Autor: August  godzina: 09:36
Trucizna Proponuję jednak trzymania się moim zdaniem bardzo niefortunnie użytego zwrotu językowego - honor - w tym konkretnym przypadku. Jeśli uważasz, że czterokrotne odwołanie się przez niego z sukcesem - od decyzji o wywaleniu z koła - jest tym wypalaniem patologii białym żelazem. To mnie wypada i Tobie życzyć takich sukcesów.

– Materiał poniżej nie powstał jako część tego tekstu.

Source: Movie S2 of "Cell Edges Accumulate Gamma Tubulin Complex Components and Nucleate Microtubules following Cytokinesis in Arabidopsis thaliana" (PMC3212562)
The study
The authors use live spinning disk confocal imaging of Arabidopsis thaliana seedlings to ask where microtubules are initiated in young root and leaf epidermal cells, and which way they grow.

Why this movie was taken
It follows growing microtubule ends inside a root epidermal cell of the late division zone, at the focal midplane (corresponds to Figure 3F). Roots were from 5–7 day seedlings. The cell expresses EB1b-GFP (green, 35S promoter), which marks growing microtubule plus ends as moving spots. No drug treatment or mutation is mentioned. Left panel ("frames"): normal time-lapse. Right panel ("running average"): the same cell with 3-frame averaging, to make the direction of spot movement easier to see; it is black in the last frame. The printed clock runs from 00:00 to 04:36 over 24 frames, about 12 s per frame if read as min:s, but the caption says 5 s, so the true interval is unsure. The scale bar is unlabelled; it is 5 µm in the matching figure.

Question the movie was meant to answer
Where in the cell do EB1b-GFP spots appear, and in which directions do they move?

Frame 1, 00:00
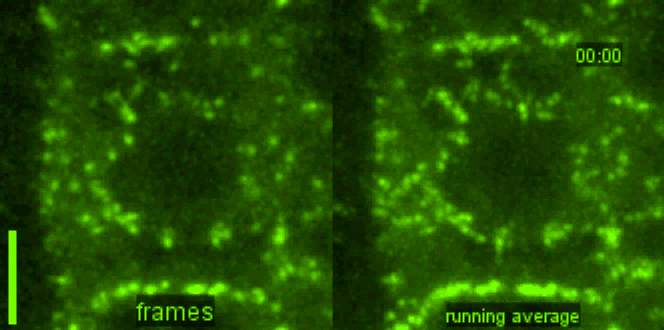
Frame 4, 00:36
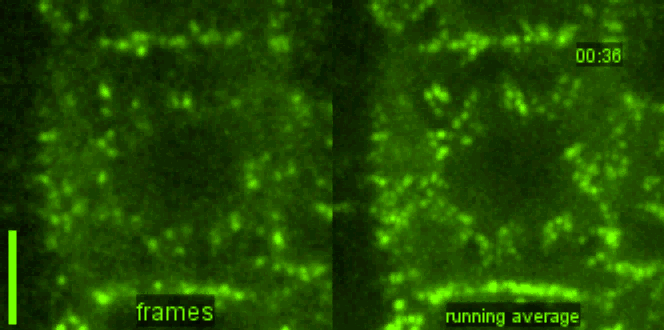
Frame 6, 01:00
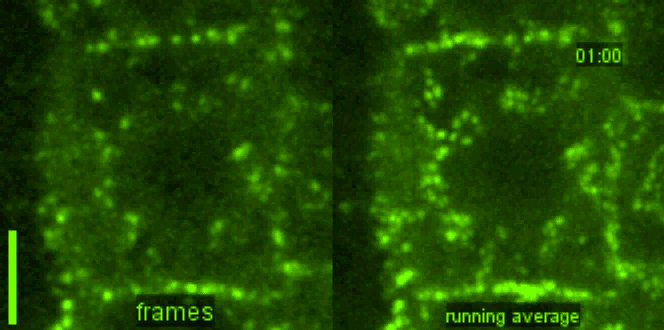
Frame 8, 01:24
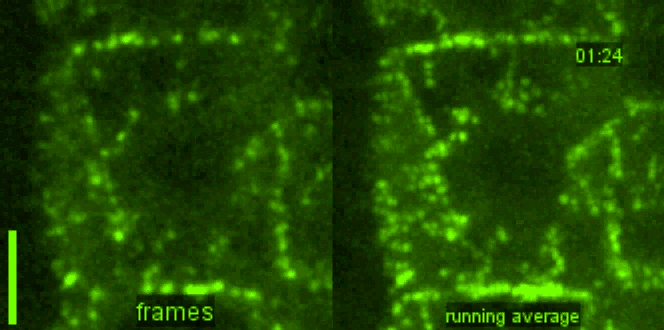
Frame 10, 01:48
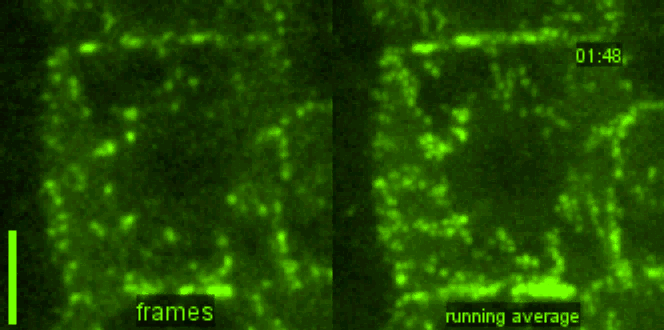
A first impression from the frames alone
One nearly fixed perinuclear site appears to send growing ends along different arms at different times. In the averaged close-ups, EB1b-GFP occupies nearly the same position at the lower nuclear margin in most frames, wandering by roughly half a micrometre. The occupied route below it changes. Around frames 5-7 a file runs obliquely toward the lower left. In frames 11-18 it runs mainly toward the lower right, and in frames 19-21 both arms form an inverted V. A single fixed bundle would keep one direction. A stable origin with changing output suggests an initiation site that fires microtubules at varying angles, or a bound mother microtubule from which daughters branch. Nuclear-surface and branched initiation by γ-tubulin complexes are both known in plants; their action here is inference. Averaging exaggerates persistence.

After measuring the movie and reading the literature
A nuclear-edge hotspot, not a proven launch site
In one plant root cell, a spot on the lower edge of the nucleus carries growing microtubule ends in 17 of 24 frames, but other spots on the nucleus do as well or better, and one of its two routes appears to carry ends in both directions, so a single launching point is not shown.

In this root cell, microtubules run between the nucleus and the cell edge. The first reader saw one spot on the lower nuclear margin that seemed to launch growing ends along different arms. The test that claim needs most, ends starting at the spot, came out no better than chance: 1 outward start, where shuffled frames give 0.92 on average. Tests with a nucleator marker, a tubulin channel or a second cell cannot be run here.

The lasting spot itself is real. The 'running average' is a four-frame running maximum, so I used single frames. A spot lies within 0.38 um of one point in 17 of 24 frames; local jitter never reached that in 100 trials, although the effect weakens at a wider radius, p = 0.02. It is not unique: other margin positions are as persistent or more so, and jittered profiles peak at 0.72 on average somewhere on the margin, against 0.83 at the site.

The arms exist, but not as described. Of 11 four-frame tracks below the nucleus, 2 run outward on the lower-right arm from near the site, in frames 2-5 and 21-24, so there is no clean switch. One runs outward at lower left, first seen 1.4 um away.

In frames 12-16, when the lower-right arm was said to be the output, its strongest signal probably moves toward the nucleus. This is 1 path. The line search supports it (p = 0.04 or less), but the arm was chosen after viewing, a clipped search was weaker at short lengths, lag correlation showed no direction, and four-frame linking called none of 11 tracks inward. The spots are followed to about 0.8 um from the site.

Outward growth prevails in the upper gap, 32 triplets against 2, and less so below, 15 against 6; triplets overlap.

I read this as one of several often-occupied zones on this nucleus, with ends leaving near it and probably one arriving (55%). What holds the position is untested. Gamma-tubulin there is inference, though Fig. 1 and Fig. S2 show perinuclear GCP2 puncta. Depth is a limit, since Fig. 3F is described as 5 um projections.

The nearest opened paper is the source, which reports emergence at the nuclear surface. Left as new are the occupancy of one position and the probable inward end. Dotted GIP1 at nuclear minus ends and radial nucleus-to-cortex microtubules are known. The likeliest prior report, from 2014, could not be opened. A modest new case of a known kind.

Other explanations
1. A single initiation site with changing output angle, about 15%. For: persistence; 2 lower-right outward tracks near it. Against: only 1 strict start, equal to chance; lower-left track first seen 1.4 um away; other margin positions as persistent; probable inward path in f12-16. No nucleator marker.
2. A crossing or bundle of opposite polarity near the nucleus, with ends passing through, about 15%. For: the inward path and 3 passes (2 inward, 1 outward), a possible leftward series f12-17. Against: passes are not clearly above the null (1.0 +- 1.0, max 5), and the inward series is followed only to 0.8 um from the site. Ends entering from another depth would look like starts. Fig. 3F is described as 5 um projections, the movie caption as focal midplane.
3. Branching from a bound mother microtubule, about 5%. Untestable without tubulin.
4. Display or density artefact, about 5%. The 4-frame maximum makes arms look simultaneous and lasting. Persistence survives at 7 px (0/100) and weakens at 10 px (p = 0.02).
The remaining 5% is left for causes not considered.

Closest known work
Nearest opened: PMC3212562 (source). Same cell, nuclear-surface emergence and outward growth. Left as new: one position's 17/24-frame occupancy and 1 probable inward path; neither is discussed in the passages read.
PMC3842039 (opened in passages): AtGIP1-GFP is dotted on the nuclear envelope and at minus ends of some perinuclear microtubules. Same: discrete perinuclear sites. Differs: no timing of emission in those passages.
PMC5997327 (opened in passages): endoplasmic microtubules assemble on the nuclear surface and radiate to long-lived cortical tethers. Same: lasting nucleus-to-cortex links. Differs: the stable sites are at the cortex.
PMC4203123 (search result only): branching, parallel and de novo nucleation at the cell surface, not the nucleus.
PMC4160572 (Ambrose and Wasteneys 2014, nuclear-surface initiation): known from the reference list of PMC5997327, not in the open collection. It may already contain this result, so novelty is unsettled.

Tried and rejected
Lag cross-correlation gave no direction on the lower-right arm (f1-24 z = 0.4; f10-17 z = -0.6) although it worked on two upper control routes (z = 3.5, 4.7); it therefore does not support the inward path. An earlier version returned nothing. The first line search was clipped and saturated (inward p = 0.35, 0.10 and 0/40 for 4, 5, 6 frames), so it was rerun unclipped. Mask-based in/out scores in a check were unreliable near the lower cusp (the f2-5 outward track scored -2), so distance from the nuclear centre was used in a check. Four-frame linking found 5 outward, 0 inward, 6 neither by the mask score. Not run: a search with the arm chosen blind, and any measurement in Movie S1.

Autor: trucizna  godzina: 10:56
Rozumiem że wg. ciebie pojęcie honoru ma dotyczyć tylko jego . Natomiast te świnie, które jak się okazuje wywalają go po raz kolejny bezpodstawnie z honoru są zwolnione . Tak wygląda honor w pojęciu PZŁ Świnia bezpodstawnie może cie wywalić za cichy chód, a ty HONOROWO masz się z tym zgodzić . Bierut wiecznie żywy . Dla świni nie można być honorowym . Świnię trzeba walić w ryj

Autor: August  godzina: 11:19
Trucizna Czterokrotnie wchodził honorowo / chyba jednak z zamiarem uboju / do chlewiku pełnych świń. No i ten jego ubój ‘’ zapewne rytualny’’ tych świń jak chyba i Ty doczytujesz , jednak się nie powiódł. Postanowił Tu teraz szlachtować świnię o Nicku August . Będąc w sytuacji, że się teraz wszyscy o niego biją. Jedni się biją - jak pozbyć się go z koła - inni się biją jak go nie przyjąć do koła.